Berkshire Hathaway has largely exited its shareholding in 55 year old, $482 billion company Walmart. Why?
In 2012 Walmart’s CEO Mike Duke said that his biggest regret at the company (Walmart CEO from 2009 until 2013) was not moving more quickly into ecommerce.
“I wish we had moved faster. We’ve proven ourselves to be successful in many areas, and I simply wonder why we didn’t move more quickly. This is especially true for e-commerce,” Duke said at the time. “Right now we’re making tremendous progress, and the business is moving, but we should have moved faster to expand this area.”
The consequence of the delay has impacted Walmart’s ability to compete with Amazon. The numbers underline the cost of Walmart’s late arrival to ecommerce. In 2015 Walmart’s online sales were $13.7 billion while Amazon achieved $107 billion. Walmart is a huge retailer with sales at $482 billion, more than four times the size of Amazon but size is no longer a sufficient guarantor of success in the face of digital disruption.
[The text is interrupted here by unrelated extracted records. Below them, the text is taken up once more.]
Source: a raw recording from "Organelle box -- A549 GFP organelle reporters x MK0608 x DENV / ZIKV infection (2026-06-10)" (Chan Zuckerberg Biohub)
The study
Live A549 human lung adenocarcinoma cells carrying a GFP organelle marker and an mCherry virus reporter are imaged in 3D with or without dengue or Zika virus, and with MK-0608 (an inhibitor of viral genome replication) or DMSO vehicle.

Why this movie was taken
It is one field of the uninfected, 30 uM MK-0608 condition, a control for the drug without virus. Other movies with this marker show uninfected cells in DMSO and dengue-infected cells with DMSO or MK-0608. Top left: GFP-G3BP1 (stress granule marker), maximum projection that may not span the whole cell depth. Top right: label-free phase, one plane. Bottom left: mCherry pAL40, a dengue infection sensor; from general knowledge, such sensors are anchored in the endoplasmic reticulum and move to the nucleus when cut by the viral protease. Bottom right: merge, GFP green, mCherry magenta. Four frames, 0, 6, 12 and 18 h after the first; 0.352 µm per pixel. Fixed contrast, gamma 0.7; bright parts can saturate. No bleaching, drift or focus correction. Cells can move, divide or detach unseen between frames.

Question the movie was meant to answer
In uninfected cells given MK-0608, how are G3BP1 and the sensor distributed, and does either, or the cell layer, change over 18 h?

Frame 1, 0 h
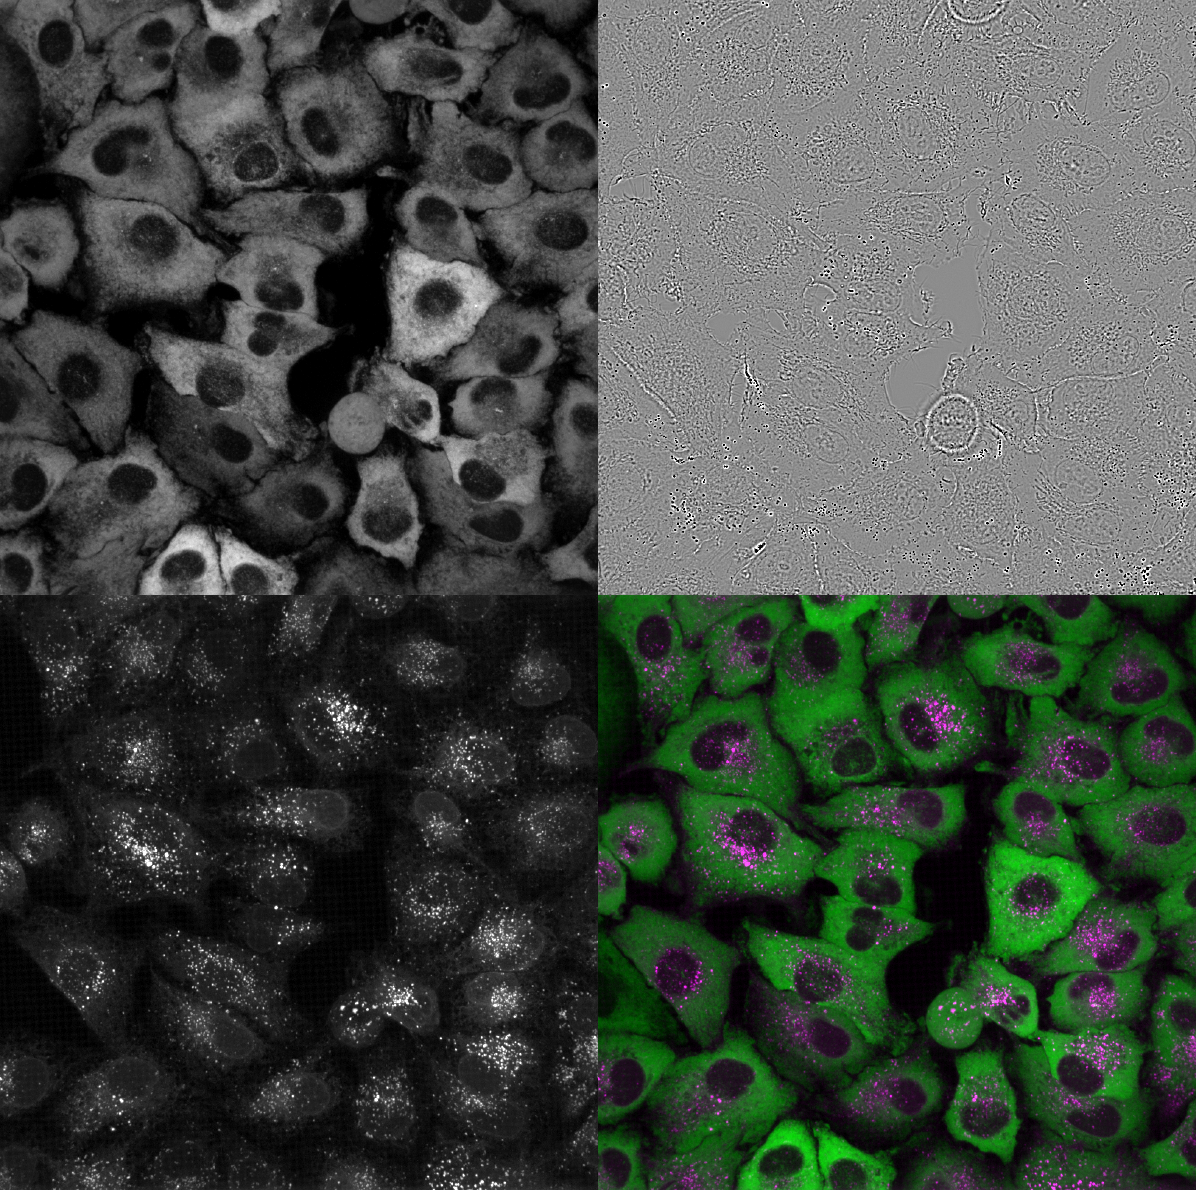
These A549 cells are an epithelial-type lung cancer line, here without virus. G3BP1 is a cytosolic RNA-binding protein that stays dispersed while translation runs normally; when stress stalls initiation and releases mRNA from polysomes, it condenses with that RNA into stress granules. The pAL40 sensor should be held at the ER until dengue protease cuts it, freeing mCherry to enter the nucleus. MK-0608 is a nucleoside analogue aimed at the viral polymerase, so this control asks whether the drug alone stresses cells, shifts the sensor or harms the layer.

At this first time point the cells look unstressed: G3BP1 fills the cytoplasm smoothly and is largely excluded from nuclei, with only a few tiny specks and no clear stress granules. Its level differs between neighbours, probably through uneven transgene expression. The sensor is mostly in bright puncta clustered beside nuclei, over a faint haze and thin nuclear rims that fit some ER-held protein; the puncta may be lysosomes, where mCherry resists degradation, or aggregates. Vehicle-treated cells carry the same puncta, so the drug is not needed to make them. Several nuclei also carry faint, smooth mCherry, so with no viral protease present this is baseline, not infection. The layer is nearly confluent around a central gap, where one rounded cell, about 20 µm across, has G3BP1 throughout and no visible nuclear exclusion, either mitotic or detaching; a second rounded cell is cut by the top edge.

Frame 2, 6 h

Since Berkshire Hathaway invested in Walmart in 2005 the Amazon share price has grown more that 2000%. In the meantime Walmart has lagged the performance of the S&P 500. The market is clearly indicating concerns about the prospects of ‘traditional’ retailers in competing with Amazon and other disrupters.
This week Berkshire Hathaway sold $900 million worth of shares, a position it started building in 2005. At the Berkshire Hathaway annual meeting in 2016 Warren Buffet referred to Amazon as “a big, big force and it has already disrupted plenty of people and it will disrupt more,” He went on to say that many companies “have not figured the way to either participate in it, or to counter it.”
90% of Irish businesses are already experiencing or are about to experience disruption. Every business needs to find its own path in how it will “participate in it or counter it”. Above all, business leaders need to put plans in place and act decisively to take on the digital challenge. “I wish we had moved faster” doesn’t have to be the epitaph of once great companies.